» Data to examine:
* * * *

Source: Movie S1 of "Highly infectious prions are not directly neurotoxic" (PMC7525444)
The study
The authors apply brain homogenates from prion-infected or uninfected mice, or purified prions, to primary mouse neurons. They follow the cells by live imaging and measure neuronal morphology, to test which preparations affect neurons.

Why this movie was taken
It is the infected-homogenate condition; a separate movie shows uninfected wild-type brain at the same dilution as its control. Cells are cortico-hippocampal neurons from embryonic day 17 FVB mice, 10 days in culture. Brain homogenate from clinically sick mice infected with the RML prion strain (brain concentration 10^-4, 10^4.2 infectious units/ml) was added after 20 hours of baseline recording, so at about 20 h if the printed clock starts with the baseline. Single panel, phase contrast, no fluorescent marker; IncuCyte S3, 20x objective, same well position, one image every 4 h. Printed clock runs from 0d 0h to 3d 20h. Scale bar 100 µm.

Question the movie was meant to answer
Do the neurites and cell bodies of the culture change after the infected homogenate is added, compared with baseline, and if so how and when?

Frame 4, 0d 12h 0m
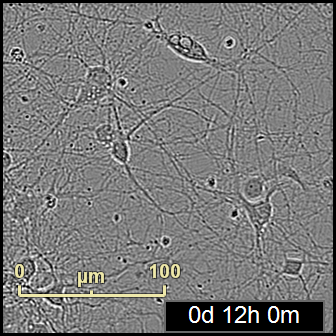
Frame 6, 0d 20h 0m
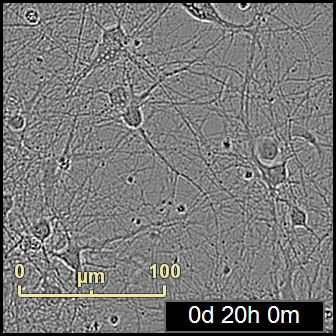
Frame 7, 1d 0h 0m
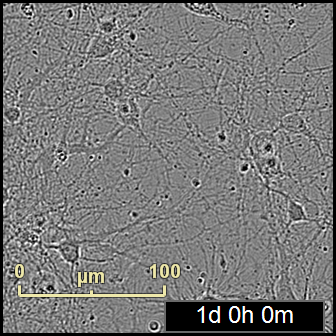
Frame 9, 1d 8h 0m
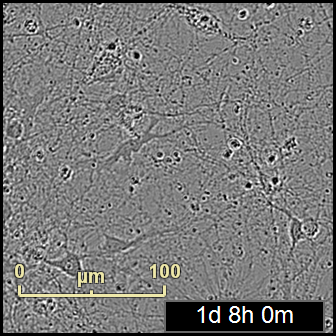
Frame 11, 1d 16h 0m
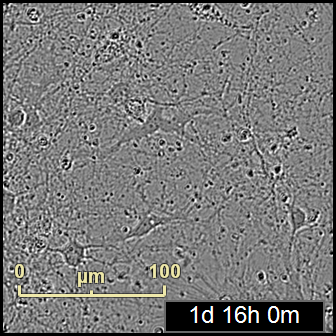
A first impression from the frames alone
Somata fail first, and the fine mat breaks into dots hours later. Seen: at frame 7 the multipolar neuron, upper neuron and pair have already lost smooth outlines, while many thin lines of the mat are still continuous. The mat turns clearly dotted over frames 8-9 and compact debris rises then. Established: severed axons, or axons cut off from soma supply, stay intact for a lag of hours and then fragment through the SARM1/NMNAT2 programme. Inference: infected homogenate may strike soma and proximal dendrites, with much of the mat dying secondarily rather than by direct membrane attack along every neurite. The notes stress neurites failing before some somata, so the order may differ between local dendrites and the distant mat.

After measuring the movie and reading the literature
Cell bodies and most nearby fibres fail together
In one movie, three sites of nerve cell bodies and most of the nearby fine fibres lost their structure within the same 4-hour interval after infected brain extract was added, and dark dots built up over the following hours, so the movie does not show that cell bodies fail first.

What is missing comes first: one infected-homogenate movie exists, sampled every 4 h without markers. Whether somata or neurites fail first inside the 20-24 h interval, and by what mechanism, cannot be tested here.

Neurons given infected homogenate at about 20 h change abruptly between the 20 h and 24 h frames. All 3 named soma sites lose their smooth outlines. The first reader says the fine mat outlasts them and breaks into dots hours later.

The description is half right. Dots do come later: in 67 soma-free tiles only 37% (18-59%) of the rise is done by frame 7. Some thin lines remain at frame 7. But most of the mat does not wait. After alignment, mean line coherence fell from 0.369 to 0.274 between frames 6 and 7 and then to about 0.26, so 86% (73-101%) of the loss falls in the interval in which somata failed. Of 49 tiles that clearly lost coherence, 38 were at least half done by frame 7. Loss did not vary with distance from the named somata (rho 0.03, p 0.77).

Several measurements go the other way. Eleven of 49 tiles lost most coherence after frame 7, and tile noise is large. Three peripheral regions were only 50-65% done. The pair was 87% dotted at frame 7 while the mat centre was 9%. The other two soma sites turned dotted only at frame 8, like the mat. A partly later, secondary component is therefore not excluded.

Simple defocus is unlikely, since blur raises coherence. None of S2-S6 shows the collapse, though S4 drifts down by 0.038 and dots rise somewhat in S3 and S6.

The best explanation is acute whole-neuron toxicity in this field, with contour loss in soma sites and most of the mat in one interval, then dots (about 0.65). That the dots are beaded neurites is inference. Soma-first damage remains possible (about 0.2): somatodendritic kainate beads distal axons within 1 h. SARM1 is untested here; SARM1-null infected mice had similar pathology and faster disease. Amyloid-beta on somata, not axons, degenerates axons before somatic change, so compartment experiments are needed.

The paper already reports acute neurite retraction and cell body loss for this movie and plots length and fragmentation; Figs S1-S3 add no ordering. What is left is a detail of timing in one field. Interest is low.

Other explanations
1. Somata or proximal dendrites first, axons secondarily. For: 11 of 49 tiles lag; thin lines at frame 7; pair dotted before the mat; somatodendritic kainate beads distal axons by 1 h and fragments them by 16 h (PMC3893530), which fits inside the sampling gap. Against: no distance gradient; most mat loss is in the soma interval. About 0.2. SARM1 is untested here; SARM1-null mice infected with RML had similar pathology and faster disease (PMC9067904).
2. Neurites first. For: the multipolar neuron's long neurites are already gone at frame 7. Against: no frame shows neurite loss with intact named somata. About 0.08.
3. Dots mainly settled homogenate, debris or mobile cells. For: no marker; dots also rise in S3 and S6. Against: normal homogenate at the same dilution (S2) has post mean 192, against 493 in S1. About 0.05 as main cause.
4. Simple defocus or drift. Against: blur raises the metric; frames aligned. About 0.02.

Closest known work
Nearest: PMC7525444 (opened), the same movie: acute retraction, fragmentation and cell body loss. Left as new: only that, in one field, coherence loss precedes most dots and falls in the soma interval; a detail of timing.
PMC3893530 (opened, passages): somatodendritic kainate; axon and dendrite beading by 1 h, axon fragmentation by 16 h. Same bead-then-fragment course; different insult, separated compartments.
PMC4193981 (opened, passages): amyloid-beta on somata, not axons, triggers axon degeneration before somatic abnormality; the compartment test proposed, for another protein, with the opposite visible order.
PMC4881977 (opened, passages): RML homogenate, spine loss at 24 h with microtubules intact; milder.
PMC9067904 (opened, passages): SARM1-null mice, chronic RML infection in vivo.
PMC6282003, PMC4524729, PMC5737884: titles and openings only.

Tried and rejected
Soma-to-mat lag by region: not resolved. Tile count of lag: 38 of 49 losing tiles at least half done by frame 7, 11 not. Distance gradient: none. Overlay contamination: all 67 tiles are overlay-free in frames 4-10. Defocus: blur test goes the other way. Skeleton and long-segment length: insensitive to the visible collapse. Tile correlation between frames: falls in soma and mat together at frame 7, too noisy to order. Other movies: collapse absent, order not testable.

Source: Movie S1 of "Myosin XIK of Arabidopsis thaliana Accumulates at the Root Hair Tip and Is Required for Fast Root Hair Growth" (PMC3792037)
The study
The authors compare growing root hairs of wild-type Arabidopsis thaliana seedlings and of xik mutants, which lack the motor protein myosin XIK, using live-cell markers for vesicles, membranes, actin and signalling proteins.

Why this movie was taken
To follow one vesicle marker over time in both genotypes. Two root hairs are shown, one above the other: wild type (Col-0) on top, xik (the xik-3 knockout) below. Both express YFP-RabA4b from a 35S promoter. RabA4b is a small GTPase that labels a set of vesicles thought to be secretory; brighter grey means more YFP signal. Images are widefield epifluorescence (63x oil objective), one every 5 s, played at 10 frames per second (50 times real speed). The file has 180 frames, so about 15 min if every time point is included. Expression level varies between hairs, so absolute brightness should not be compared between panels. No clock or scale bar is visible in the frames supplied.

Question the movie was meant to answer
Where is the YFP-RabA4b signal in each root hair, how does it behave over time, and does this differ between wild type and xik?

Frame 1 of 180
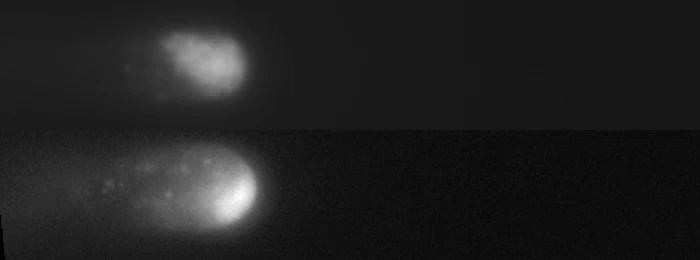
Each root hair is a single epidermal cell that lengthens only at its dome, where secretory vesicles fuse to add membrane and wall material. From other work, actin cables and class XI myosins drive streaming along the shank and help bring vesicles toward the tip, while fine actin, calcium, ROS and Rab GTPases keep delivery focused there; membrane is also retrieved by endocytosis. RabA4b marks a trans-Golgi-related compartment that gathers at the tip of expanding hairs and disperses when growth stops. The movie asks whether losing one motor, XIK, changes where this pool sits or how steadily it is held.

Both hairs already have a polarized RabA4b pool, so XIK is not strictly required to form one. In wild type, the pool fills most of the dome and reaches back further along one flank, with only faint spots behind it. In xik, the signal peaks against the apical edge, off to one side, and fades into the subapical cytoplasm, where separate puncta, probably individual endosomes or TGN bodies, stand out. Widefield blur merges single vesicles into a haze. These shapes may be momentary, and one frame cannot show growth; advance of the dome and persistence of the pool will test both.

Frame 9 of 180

* * * *

» Task directions:
Scan the data above, find each line with "infectious", and copy it.

» Answer for this exercise:
Source: Movie S1 of "Highly infectious prions are not directly neurotoxic" (PMC7525444)
It is the infected-homogenate condition; a separate movie shows uninfected wild-type brain at the same dilution as its control. Cells are cortico-hippocampal neurons from embryonic day 17 FVB mice, 10 days in culture. Brain homogenate from clinically sick mice infected with the RML prion strain (brain concentration 10^-4, 10^4.2 infectious units/ml) was added after 20 hours of baseline recording, so at about 20 h if the printed clock starts with the baseline. Single panel, phase contrast, no fluorescent marker; IncuCyte S3, 20x objective, same well position, one image every 4 h. Printed clock runs from 0d 0h to 3d 20h. Scale bar 100 µm.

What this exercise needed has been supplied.